Reproduce the records exactly, but not the pictures.
────
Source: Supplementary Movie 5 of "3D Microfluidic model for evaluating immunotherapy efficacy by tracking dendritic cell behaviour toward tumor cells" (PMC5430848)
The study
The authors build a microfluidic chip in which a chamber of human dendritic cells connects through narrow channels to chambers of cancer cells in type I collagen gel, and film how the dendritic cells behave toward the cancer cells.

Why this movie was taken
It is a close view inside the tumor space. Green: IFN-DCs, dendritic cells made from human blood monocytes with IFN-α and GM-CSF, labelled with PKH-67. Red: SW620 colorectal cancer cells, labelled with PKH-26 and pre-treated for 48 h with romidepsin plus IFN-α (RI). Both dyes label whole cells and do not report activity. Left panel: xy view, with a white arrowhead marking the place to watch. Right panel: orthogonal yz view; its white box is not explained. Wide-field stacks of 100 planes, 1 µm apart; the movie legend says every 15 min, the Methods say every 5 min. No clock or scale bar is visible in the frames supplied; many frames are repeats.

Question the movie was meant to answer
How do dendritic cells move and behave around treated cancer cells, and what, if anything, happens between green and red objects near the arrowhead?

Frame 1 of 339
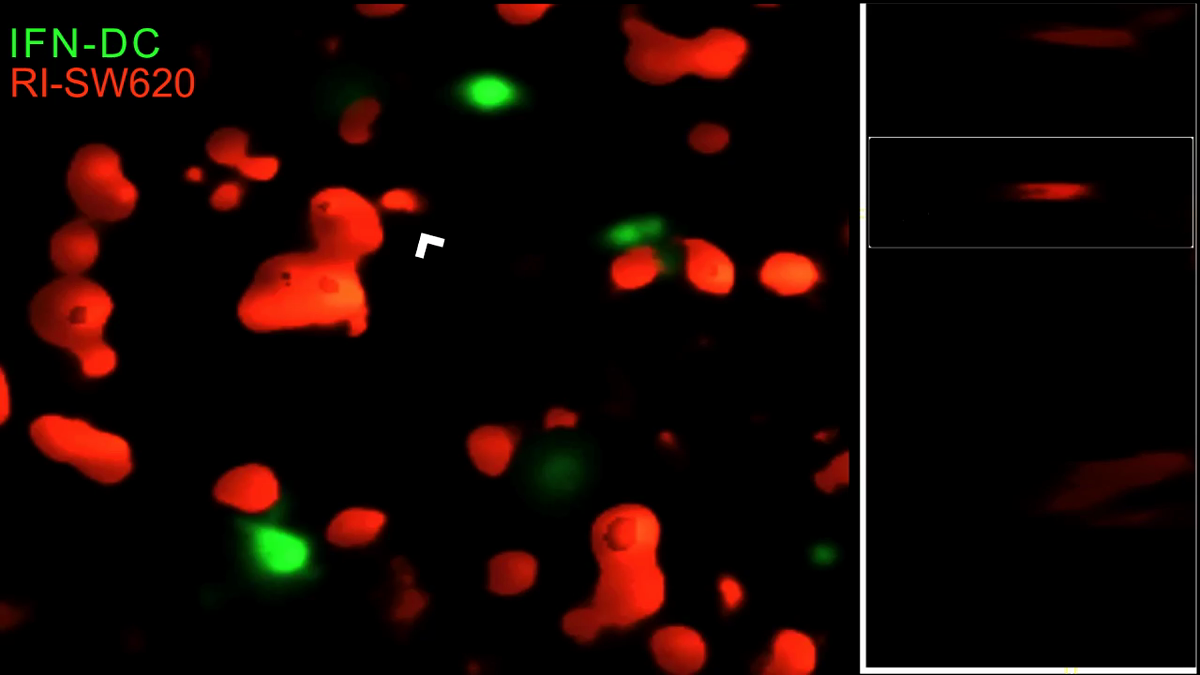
Human dendritic cells (IFN-DCs) share a collagen gel with colorectal cancer cells that romidepsin, a histone deacetylase inhibitor, and IFN-α have pushed toward death. In other work, dying tumor cells release chemoattractants and expose "eat-me" signals such as phosphatidylserine and calreticulin. Dendritic cells crawl to them, probe them and engulf pieces, whose antigens they can present to T cells. The experiment asks whether IFN-DCs search among treated SW620 cells, stay with them and take up material near the arrowhead.

At the start, the SW620 cells greatly outnumber the IFN-DCs and sit as rounded single cells, fused-looking clusters and small fragments. The fragments are probably apoptotic bodies or blebs, though some may be just the tips of cells lying mostly at another depth, and PKH-26 cannot tell live from dead. A few IFN-DCs are already among them: one stands alone, one lies against a tumor cell, and an elongated one borders a tumor-cell pair. A blurred one probably lies at another depth, so closeness in xy does not prove contact. By the arrowhead, a small SW620 body sits beside a large cluster with no IFN-DC next to it, and the yz section shows only tumor-cell signal. No uptake is visible there yet.

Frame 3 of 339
────
_The answer:_
Source: Supplementary Movie 5 of "3D Microfluidic model for evaluating immunotherapy efficacy by tracking dendritic cell behaviour toward tumor cells" (PMC5430848)
The study
The authors build a microfluidic chip in which a chamber of human dendritic cells connects through narrow channels to chambers of cancer cells in type I collagen gel, and film how the dendritic cells behave toward the cancer cells.

Why this movie was taken
It is a close view inside the tumor space. Green: IFN-DCs, dendritic cells made from human blood monocytes with IFN-α and GM-CSF, labelled with PKH-67. Red: SW620 colorectal cancer cells, labelled with PKH-26 and pre-treated for 48 h with romidepsin plus IFN-α (RI). Both dyes label whole cells and do not report activity. Left panel: xy view, with a white arrowhead marking the place to watch. Right panel: orthogonal yz view; its white box is not explained. Wide-field stacks of 100 planes, 1 µm apart; the movie legend says every 15 min, the Methods say every 5 min. No clock or scale bar is visible in the frames supplied; many frames are repeats.

Question the movie was meant to answer
How do dendritic cells move and behave around treated cancer cells, and what, if anything, happens between green and red objects near the arrowhead?

Frame 1 of 339
Human dendritic cells (IFN-DCs) share a collagen gel with colorectal cancer cells that romidepsin, a histone deacetylase inhibitor, and IFN-α have pushed toward death. In other work, dying tumor cells release chemoattractants and expose "eat-me" signals such as phosphatidylserine and calreticulin. Dendritic cells crawl to them, probe them and engulf pieces, whose antigens they can present to T cells. The experiment asks whether IFN-DCs search among treated SW620 cells, stay with them and take up material near the arrowhead.

At the start, the SW620 cells greatly outnumber the IFN-DCs and sit as rounded single cells, fused-looking clusters and small fragments. The fragments are probably apoptotic bodies or blebs, though some may be just the tips of cells lying mostly at another depth, and PKH-26 cannot tell live from dead. A few IFN-DCs are already among them: one stands alone, one lies against a tumor cell, and an elongated one borders a tumor-cell pair. A blurred one probably lies at another depth, so closeness in xy does not prove contact. By the arrowhead, a small SW620 body sits beside a large cluster with no IFN-DC next to it, and the yz section shows only tumor-cell signal. No uptake is visible there yet.

Frame 3 of 339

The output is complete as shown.